## The records
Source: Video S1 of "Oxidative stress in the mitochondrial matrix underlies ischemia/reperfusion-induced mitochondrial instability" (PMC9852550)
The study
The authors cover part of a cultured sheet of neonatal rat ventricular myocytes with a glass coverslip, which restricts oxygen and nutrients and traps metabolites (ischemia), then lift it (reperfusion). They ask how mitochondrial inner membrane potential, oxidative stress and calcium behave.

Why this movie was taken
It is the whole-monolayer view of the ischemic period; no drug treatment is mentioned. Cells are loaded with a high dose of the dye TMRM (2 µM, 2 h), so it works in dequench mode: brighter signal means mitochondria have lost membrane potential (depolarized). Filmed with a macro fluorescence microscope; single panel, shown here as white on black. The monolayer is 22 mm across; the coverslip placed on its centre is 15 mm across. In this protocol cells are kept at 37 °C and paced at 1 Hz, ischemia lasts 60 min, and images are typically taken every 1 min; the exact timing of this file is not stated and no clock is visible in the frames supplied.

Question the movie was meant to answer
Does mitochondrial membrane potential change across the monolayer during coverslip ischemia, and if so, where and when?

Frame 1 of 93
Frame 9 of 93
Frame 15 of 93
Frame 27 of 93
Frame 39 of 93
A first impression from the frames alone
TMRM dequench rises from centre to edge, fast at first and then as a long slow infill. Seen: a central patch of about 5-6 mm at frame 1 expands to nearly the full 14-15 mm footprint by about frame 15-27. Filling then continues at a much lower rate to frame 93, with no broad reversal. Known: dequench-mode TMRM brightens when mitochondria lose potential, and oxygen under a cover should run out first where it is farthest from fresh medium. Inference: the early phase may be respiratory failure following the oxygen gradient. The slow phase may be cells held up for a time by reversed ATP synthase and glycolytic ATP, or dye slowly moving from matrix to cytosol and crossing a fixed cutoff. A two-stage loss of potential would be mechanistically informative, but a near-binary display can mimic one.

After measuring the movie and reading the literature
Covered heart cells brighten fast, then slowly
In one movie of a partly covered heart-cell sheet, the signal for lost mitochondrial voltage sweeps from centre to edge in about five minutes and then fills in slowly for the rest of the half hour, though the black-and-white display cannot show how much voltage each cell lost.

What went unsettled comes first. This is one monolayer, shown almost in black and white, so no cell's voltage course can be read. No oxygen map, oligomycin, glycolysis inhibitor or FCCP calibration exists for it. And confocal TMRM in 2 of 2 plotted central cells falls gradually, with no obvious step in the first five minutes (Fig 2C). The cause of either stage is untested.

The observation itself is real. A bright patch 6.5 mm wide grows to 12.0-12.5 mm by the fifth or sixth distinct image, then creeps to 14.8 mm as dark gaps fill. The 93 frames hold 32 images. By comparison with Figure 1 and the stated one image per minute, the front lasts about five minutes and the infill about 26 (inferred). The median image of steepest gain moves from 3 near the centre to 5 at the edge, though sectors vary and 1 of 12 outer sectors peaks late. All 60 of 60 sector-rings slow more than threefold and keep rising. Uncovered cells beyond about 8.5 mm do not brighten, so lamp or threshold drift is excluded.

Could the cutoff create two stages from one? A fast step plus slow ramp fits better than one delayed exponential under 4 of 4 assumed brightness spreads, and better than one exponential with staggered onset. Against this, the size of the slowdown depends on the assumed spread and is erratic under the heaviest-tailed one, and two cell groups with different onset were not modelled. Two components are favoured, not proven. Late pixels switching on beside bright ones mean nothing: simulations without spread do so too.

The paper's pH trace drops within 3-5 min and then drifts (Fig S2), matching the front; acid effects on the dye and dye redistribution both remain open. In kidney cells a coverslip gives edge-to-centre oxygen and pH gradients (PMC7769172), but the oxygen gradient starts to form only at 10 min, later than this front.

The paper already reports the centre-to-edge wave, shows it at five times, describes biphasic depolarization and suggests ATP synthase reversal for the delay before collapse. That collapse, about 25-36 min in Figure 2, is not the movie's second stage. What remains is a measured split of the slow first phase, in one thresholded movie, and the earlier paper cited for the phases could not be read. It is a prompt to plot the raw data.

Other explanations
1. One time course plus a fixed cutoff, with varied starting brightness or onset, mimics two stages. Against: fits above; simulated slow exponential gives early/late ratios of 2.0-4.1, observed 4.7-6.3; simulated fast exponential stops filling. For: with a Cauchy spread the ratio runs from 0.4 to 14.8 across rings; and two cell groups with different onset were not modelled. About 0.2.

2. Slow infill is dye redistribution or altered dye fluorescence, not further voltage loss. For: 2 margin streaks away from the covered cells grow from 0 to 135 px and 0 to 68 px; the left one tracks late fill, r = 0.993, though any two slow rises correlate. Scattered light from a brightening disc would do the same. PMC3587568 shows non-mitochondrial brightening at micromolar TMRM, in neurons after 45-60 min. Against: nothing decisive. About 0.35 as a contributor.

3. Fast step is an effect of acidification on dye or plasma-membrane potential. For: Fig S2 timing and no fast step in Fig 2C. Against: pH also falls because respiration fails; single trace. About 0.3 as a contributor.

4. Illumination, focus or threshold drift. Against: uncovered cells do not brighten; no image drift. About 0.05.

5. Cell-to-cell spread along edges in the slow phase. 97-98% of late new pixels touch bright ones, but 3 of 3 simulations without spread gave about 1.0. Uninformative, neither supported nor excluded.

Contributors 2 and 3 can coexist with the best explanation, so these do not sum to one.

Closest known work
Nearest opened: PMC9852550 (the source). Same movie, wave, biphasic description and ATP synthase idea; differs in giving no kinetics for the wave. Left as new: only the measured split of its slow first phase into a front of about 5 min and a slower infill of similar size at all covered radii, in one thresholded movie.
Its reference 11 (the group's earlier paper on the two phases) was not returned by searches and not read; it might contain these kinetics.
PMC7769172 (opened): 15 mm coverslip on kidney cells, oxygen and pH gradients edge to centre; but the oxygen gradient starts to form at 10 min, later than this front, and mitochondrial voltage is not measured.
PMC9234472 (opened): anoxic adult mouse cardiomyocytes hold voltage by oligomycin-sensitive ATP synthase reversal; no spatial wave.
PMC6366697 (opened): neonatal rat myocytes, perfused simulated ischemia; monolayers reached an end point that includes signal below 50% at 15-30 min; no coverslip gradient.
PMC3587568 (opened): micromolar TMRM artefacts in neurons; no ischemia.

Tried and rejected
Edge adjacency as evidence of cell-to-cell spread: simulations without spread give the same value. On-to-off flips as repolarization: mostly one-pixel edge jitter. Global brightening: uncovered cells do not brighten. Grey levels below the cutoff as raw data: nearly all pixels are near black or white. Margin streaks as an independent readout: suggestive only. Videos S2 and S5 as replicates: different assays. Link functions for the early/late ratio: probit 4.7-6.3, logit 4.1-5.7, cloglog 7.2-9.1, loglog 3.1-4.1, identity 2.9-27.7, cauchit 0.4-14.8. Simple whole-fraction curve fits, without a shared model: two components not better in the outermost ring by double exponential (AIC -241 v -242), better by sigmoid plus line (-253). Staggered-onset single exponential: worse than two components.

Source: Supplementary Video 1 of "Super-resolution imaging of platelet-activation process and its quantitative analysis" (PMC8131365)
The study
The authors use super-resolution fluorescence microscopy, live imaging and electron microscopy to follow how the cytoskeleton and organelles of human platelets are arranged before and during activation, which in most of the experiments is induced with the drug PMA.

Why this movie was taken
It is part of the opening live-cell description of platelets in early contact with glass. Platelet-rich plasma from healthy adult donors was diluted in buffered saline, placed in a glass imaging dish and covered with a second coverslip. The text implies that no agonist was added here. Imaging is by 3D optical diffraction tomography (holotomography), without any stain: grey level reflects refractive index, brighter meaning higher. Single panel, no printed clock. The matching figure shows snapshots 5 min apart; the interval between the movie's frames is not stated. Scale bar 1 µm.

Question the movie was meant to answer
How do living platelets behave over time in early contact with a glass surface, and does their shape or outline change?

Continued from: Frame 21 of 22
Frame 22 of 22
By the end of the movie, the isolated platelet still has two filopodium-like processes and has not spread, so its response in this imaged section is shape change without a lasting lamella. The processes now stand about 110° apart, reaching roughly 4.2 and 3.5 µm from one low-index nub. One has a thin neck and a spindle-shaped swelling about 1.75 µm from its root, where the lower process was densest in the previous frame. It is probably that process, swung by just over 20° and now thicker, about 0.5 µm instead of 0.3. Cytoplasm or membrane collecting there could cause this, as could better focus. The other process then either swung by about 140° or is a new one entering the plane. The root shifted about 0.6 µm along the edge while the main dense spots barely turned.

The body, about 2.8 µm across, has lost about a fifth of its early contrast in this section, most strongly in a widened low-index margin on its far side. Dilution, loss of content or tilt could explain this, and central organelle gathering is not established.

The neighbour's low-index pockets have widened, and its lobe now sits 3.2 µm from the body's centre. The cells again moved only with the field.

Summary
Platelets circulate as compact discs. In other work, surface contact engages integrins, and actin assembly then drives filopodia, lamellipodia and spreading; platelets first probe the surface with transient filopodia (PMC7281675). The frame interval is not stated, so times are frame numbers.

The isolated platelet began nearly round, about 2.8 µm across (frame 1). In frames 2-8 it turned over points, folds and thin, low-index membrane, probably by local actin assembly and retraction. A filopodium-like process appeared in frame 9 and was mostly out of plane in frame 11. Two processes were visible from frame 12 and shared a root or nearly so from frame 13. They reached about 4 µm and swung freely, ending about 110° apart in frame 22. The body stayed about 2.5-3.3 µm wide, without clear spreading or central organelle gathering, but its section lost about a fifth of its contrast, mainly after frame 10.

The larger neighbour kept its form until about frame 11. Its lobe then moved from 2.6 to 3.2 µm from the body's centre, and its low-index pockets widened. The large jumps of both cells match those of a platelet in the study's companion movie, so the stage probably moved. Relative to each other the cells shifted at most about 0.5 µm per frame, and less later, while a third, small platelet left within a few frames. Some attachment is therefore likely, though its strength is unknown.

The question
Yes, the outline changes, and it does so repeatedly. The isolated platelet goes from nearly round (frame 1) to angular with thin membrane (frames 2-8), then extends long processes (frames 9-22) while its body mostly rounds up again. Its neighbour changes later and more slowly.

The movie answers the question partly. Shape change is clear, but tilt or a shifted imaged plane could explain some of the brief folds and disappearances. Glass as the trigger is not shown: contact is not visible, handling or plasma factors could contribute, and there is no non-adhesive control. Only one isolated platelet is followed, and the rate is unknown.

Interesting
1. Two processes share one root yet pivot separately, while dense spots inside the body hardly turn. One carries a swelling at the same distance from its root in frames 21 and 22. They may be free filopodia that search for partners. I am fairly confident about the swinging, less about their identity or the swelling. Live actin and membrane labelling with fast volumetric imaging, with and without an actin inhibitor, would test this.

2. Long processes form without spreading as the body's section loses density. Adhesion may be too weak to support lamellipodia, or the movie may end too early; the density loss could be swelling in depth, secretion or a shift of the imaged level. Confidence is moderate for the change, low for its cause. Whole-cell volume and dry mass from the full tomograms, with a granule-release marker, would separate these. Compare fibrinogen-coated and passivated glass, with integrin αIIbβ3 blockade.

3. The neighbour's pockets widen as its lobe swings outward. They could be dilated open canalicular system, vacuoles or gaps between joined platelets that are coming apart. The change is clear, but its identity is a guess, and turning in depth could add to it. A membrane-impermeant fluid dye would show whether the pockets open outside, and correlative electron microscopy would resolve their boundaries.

## Work instructions
Go through the records above, find each line with the string "behave", and copy it.

## Output of the exercise
The authors cover part of a cultured sheet of neonatal rat ventricular myocytes with a glass coverslip, which restricts oxygen and nutrients and traps metabolites (ischemia), then lift it (reperfusion). They ask how mitochondrial inner membrane potential, oxidative stress and calcium behave.
How do living platelets behave over time in early contact with a glass surface, and does their shape or outline change?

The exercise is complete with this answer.